Prompt = The answer is to be the lines below that lie between the line holding "4 and Advanced" and the line holding "Frame 70, 27.6 s", inclusive, transcribed exactly and free of pictures.

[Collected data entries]
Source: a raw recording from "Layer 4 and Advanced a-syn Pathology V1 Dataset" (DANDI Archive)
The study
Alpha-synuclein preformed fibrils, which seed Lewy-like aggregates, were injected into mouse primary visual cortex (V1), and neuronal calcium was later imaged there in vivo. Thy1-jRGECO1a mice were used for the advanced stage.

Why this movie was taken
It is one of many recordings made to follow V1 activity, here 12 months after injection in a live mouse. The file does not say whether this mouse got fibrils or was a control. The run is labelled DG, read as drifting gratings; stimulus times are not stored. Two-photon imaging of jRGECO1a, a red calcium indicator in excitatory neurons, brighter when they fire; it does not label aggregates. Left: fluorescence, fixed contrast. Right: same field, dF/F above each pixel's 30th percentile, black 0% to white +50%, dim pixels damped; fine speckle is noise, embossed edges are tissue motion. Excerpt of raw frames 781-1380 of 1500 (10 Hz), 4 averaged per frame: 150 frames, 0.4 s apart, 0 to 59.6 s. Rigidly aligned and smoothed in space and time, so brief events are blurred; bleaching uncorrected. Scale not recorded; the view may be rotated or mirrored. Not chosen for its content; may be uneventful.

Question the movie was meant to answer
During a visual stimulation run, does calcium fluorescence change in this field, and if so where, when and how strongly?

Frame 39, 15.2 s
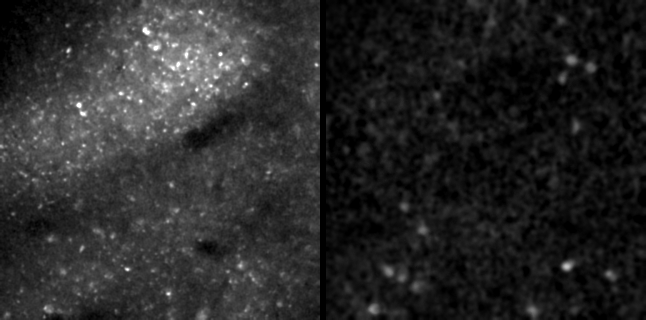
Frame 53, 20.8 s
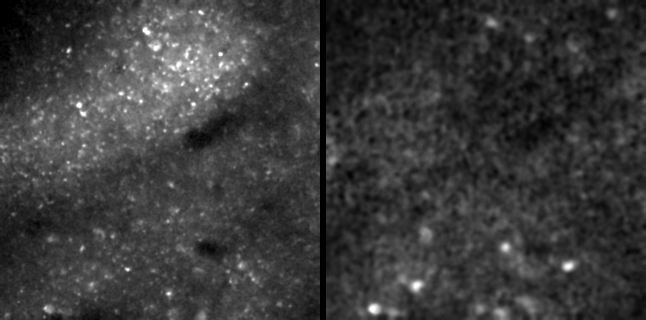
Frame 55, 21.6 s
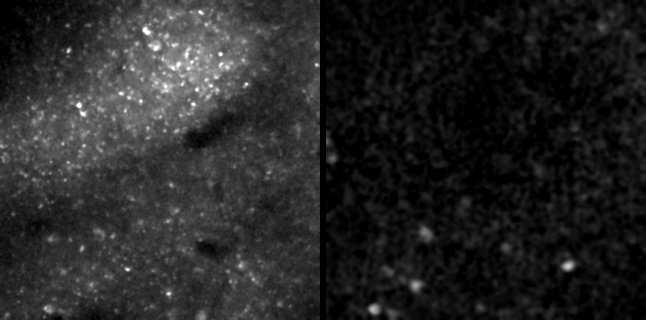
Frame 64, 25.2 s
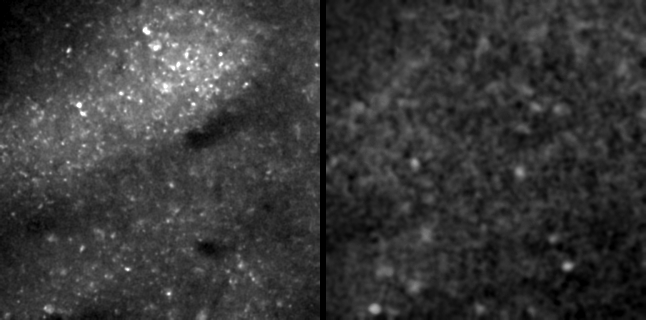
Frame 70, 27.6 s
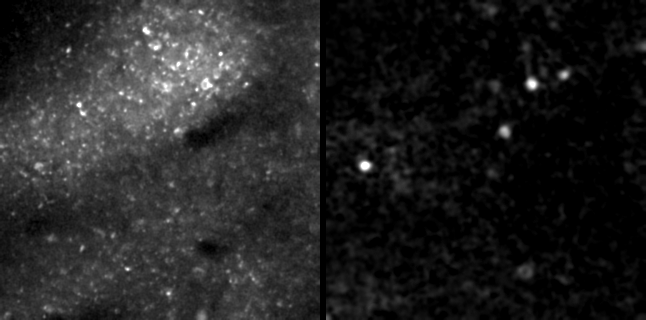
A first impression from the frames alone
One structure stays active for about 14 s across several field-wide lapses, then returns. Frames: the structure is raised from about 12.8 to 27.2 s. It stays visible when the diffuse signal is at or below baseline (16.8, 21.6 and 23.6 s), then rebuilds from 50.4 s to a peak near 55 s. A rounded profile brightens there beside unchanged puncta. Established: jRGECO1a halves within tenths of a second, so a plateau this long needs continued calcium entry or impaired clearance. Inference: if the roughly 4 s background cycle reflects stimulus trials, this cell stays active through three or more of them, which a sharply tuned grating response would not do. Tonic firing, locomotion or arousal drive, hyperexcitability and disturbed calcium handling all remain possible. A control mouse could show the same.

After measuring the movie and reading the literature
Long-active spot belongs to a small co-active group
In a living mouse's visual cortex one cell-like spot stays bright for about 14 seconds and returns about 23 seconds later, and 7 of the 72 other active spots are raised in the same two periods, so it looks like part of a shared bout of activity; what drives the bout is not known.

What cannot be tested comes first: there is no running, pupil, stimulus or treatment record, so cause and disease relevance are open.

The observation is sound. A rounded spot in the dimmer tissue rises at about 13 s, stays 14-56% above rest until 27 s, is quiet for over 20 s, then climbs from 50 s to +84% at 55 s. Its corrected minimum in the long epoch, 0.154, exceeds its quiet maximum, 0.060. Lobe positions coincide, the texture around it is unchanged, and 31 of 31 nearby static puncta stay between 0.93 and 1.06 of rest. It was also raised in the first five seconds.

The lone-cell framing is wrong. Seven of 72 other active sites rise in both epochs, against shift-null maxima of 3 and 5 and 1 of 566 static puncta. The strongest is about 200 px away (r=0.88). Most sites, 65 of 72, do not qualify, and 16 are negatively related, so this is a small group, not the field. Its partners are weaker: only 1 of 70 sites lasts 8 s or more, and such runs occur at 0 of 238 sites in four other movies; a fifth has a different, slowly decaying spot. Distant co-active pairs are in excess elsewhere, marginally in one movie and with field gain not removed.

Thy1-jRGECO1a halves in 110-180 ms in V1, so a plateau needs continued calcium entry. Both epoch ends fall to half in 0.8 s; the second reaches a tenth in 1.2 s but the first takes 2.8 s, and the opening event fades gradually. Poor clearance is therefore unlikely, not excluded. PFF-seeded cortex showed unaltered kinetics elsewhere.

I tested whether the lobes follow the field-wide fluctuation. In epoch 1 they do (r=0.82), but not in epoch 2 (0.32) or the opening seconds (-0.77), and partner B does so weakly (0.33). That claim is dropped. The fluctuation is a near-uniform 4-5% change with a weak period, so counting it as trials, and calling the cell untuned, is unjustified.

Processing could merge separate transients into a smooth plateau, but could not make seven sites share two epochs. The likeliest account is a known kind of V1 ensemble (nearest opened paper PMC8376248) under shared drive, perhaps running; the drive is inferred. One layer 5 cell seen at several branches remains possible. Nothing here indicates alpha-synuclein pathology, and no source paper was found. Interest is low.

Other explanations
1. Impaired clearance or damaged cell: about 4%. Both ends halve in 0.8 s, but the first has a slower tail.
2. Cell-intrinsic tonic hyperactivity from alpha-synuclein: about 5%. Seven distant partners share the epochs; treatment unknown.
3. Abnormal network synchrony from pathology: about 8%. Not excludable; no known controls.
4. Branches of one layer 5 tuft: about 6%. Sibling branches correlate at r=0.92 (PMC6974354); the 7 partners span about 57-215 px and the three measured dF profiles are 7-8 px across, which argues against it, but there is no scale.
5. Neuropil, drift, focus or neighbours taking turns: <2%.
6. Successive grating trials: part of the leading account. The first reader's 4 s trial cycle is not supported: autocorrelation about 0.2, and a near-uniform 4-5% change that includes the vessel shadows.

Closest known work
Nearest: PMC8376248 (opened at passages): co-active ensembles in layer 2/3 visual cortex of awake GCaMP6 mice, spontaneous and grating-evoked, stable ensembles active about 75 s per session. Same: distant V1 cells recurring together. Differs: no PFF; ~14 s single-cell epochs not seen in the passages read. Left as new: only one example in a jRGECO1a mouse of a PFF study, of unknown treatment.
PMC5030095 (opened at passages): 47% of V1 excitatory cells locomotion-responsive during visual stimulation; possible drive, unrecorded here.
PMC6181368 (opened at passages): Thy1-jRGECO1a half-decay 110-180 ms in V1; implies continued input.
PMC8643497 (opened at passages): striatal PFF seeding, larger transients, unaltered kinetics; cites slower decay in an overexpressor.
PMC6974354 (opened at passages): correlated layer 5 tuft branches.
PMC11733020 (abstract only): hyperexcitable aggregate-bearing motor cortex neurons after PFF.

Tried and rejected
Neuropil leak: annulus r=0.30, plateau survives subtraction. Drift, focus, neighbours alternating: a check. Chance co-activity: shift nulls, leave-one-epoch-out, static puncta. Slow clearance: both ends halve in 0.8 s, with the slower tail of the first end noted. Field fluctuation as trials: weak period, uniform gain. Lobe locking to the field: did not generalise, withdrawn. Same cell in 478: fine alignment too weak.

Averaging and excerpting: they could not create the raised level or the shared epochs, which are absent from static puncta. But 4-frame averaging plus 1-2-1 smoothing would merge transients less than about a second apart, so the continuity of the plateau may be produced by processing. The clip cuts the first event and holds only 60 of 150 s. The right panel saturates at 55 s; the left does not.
---
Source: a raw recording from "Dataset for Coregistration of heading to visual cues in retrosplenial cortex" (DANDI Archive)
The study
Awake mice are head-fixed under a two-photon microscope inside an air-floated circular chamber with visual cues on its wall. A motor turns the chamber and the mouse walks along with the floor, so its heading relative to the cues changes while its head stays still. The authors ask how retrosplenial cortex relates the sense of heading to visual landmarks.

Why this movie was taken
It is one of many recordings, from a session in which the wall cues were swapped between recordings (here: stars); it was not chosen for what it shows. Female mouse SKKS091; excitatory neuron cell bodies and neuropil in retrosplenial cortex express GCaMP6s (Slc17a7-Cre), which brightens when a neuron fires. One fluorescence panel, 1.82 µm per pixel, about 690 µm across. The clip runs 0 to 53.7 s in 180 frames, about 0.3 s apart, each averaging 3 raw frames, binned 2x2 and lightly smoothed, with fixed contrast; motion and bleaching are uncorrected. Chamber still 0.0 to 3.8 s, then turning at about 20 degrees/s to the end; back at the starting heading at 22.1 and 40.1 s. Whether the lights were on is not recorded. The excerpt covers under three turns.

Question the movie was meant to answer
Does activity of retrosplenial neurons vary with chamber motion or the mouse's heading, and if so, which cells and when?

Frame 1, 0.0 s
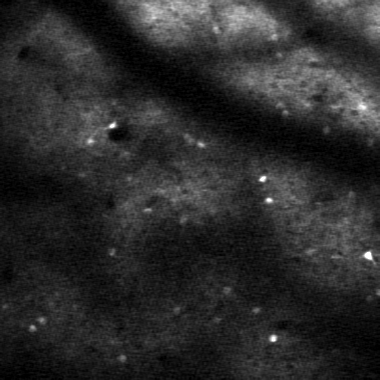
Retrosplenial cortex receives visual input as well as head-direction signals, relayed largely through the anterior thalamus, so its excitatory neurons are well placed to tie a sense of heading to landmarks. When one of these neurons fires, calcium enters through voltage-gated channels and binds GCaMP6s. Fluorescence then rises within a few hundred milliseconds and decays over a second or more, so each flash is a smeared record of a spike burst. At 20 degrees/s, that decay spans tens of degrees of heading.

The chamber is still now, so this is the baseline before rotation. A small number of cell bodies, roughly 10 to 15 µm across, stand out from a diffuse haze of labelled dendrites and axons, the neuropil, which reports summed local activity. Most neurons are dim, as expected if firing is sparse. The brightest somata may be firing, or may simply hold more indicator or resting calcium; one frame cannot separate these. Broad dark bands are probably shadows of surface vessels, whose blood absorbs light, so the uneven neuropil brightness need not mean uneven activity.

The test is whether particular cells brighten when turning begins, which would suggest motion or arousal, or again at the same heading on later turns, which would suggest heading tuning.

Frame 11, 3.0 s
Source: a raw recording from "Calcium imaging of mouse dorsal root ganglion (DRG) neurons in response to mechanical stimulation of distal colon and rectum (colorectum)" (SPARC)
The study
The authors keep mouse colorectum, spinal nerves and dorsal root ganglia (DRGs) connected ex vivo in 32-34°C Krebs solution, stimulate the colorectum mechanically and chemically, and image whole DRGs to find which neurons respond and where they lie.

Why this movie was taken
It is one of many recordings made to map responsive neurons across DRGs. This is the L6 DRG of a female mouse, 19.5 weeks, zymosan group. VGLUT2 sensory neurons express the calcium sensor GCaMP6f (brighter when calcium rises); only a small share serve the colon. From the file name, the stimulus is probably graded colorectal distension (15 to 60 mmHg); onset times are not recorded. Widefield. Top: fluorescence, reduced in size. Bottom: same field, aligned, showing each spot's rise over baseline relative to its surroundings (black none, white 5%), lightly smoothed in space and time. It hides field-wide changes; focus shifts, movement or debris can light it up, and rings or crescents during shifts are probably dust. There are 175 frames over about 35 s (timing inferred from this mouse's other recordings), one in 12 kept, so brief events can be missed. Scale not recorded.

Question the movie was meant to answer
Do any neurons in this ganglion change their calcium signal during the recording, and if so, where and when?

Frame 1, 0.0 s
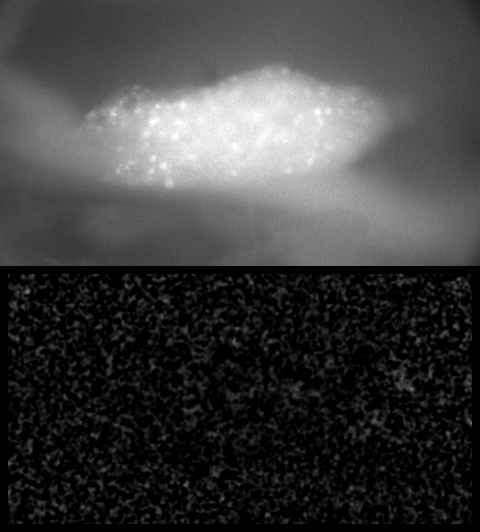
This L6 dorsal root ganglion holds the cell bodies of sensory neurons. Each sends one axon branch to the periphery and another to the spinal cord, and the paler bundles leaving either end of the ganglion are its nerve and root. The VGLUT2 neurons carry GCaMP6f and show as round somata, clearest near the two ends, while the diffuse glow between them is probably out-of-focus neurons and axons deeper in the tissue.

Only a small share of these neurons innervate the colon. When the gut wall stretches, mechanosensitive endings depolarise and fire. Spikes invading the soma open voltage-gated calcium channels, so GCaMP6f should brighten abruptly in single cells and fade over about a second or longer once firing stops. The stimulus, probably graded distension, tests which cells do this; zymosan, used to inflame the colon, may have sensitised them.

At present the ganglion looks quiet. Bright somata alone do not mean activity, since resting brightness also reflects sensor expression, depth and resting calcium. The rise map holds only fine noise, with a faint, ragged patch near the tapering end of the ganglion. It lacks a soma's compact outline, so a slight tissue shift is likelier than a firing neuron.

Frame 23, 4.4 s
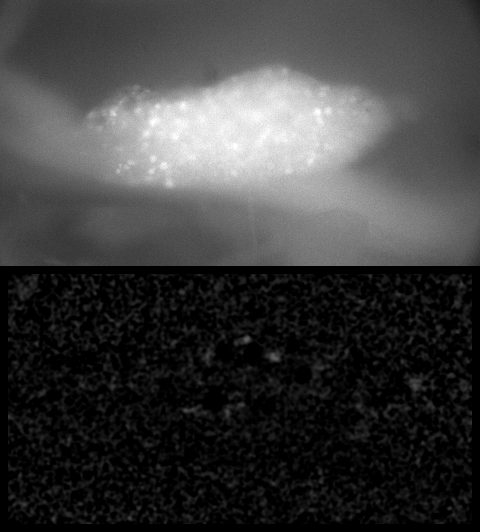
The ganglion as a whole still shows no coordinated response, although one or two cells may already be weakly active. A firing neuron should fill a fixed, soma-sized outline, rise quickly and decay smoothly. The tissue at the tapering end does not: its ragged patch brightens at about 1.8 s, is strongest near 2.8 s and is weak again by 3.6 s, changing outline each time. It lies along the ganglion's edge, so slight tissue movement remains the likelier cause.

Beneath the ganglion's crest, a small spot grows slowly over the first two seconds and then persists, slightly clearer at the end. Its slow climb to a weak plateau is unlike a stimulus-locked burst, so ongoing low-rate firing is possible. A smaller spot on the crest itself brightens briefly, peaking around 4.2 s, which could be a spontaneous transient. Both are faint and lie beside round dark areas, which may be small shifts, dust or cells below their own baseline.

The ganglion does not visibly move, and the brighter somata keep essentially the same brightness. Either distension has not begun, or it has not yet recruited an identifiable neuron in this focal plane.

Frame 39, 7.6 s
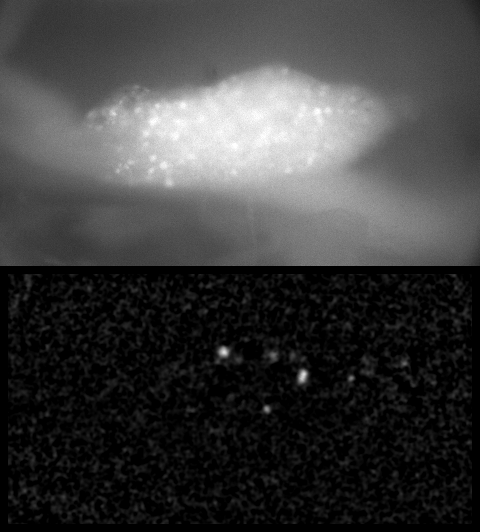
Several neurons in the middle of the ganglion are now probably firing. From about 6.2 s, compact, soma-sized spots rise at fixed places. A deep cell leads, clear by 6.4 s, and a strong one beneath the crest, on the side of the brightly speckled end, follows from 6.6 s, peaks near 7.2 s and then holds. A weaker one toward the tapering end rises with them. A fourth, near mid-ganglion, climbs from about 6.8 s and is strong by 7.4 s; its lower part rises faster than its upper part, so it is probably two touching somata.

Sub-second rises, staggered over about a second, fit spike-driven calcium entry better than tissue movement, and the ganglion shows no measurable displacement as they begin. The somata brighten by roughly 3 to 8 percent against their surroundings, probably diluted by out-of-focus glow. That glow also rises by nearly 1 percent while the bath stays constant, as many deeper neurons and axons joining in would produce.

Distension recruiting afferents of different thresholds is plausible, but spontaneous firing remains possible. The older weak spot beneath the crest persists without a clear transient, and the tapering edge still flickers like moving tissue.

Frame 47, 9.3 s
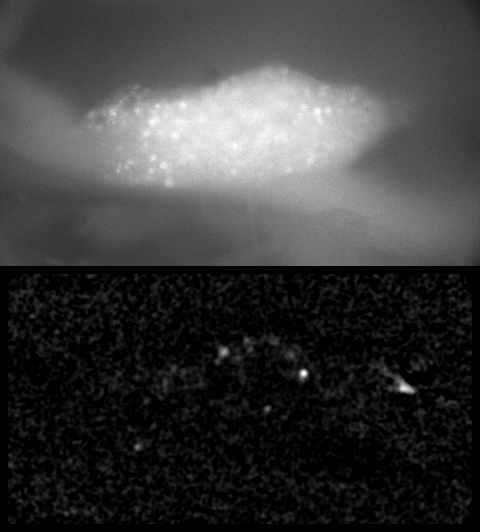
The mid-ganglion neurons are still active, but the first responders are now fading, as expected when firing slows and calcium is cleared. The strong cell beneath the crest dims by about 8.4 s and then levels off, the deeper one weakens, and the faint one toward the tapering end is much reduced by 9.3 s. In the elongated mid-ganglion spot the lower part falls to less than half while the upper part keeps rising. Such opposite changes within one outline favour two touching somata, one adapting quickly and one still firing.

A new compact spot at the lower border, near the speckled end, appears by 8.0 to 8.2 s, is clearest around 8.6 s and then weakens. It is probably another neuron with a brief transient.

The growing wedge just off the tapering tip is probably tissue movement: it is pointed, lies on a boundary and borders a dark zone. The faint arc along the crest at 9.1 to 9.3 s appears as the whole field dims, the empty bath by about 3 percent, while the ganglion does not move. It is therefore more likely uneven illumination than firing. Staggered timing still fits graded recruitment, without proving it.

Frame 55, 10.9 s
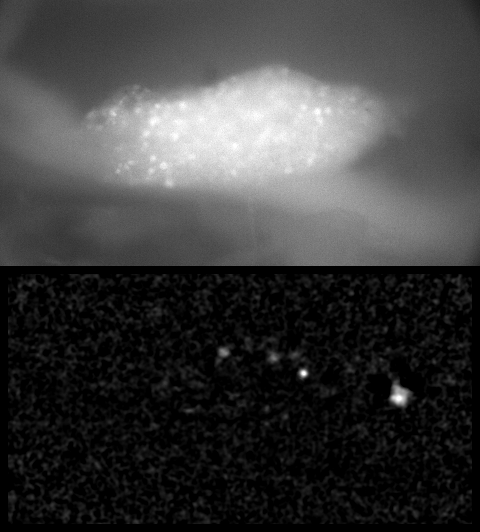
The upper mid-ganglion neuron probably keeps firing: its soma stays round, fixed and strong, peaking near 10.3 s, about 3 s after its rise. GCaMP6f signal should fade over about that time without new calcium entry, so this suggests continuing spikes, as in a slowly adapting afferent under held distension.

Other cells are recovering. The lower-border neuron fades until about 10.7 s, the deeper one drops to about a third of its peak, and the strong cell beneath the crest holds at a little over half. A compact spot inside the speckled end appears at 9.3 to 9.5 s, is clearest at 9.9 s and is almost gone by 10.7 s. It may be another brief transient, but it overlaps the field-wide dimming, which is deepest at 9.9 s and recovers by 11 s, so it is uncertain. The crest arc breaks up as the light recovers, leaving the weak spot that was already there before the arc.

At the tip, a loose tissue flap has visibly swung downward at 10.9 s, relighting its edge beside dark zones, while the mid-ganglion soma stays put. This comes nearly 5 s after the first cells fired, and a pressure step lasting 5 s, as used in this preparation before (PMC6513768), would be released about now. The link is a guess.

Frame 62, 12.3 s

Solution to the exercise =
Source: a raw recording from "Layer 4 and Advanced a-syn Pathology V1 Dataset" (DANDI Archive)
The study
Alpha-synuclein preformed fibrils, which seed Lewy-like aggregates, were injected into mouse primary visual cortex (V1), and neuronal calcium was later imaged there in vivo. Thy1-jRGECO1a mice were used for the advanced stage.

Why this movie was taken
It is one of many recordings made to follow V1 activity, here 12 months after injection in a live mouse. The file does not say whether this mouse got fibrils or was a control. The run is labelled DG, read as drifting gratings; stimulus times are not stored. Two-photon imaging of jRGECO1a, a red calcium indicator in excitatory neurons, brighter when they fire; it does not label aggregates. Left: fluorescence, fixed contrast. Right: same field, dF/F above each pixel's 30th percentile, black 0% to white +50%, dim pixels damped; fine speckle is noise, embossed edges are tissue motion. Excerpt of raw frames 781-1380 of 1500 (10 Hz), 4 averaged per frame: 150 frames, 0.4 s apart, 0 to 59.6 s. Rigidly aligned and smoothed in space and time, so brief events are blurred; bleaching uncorrected. Scale not recorded; the view may be rotated or mirrored. Not chosen for its content; may be uneventful.

Question the movie was meant to answer
During a visual stimulation run, does calcium fluorescence change in this field, and if so where, when and how strongly?

Frame 39, 15.2 s
Frame 53, 20.8 s
Frame 55, 21.6 s
Frame 64, 25.2 s
Frame 70, 27.6 s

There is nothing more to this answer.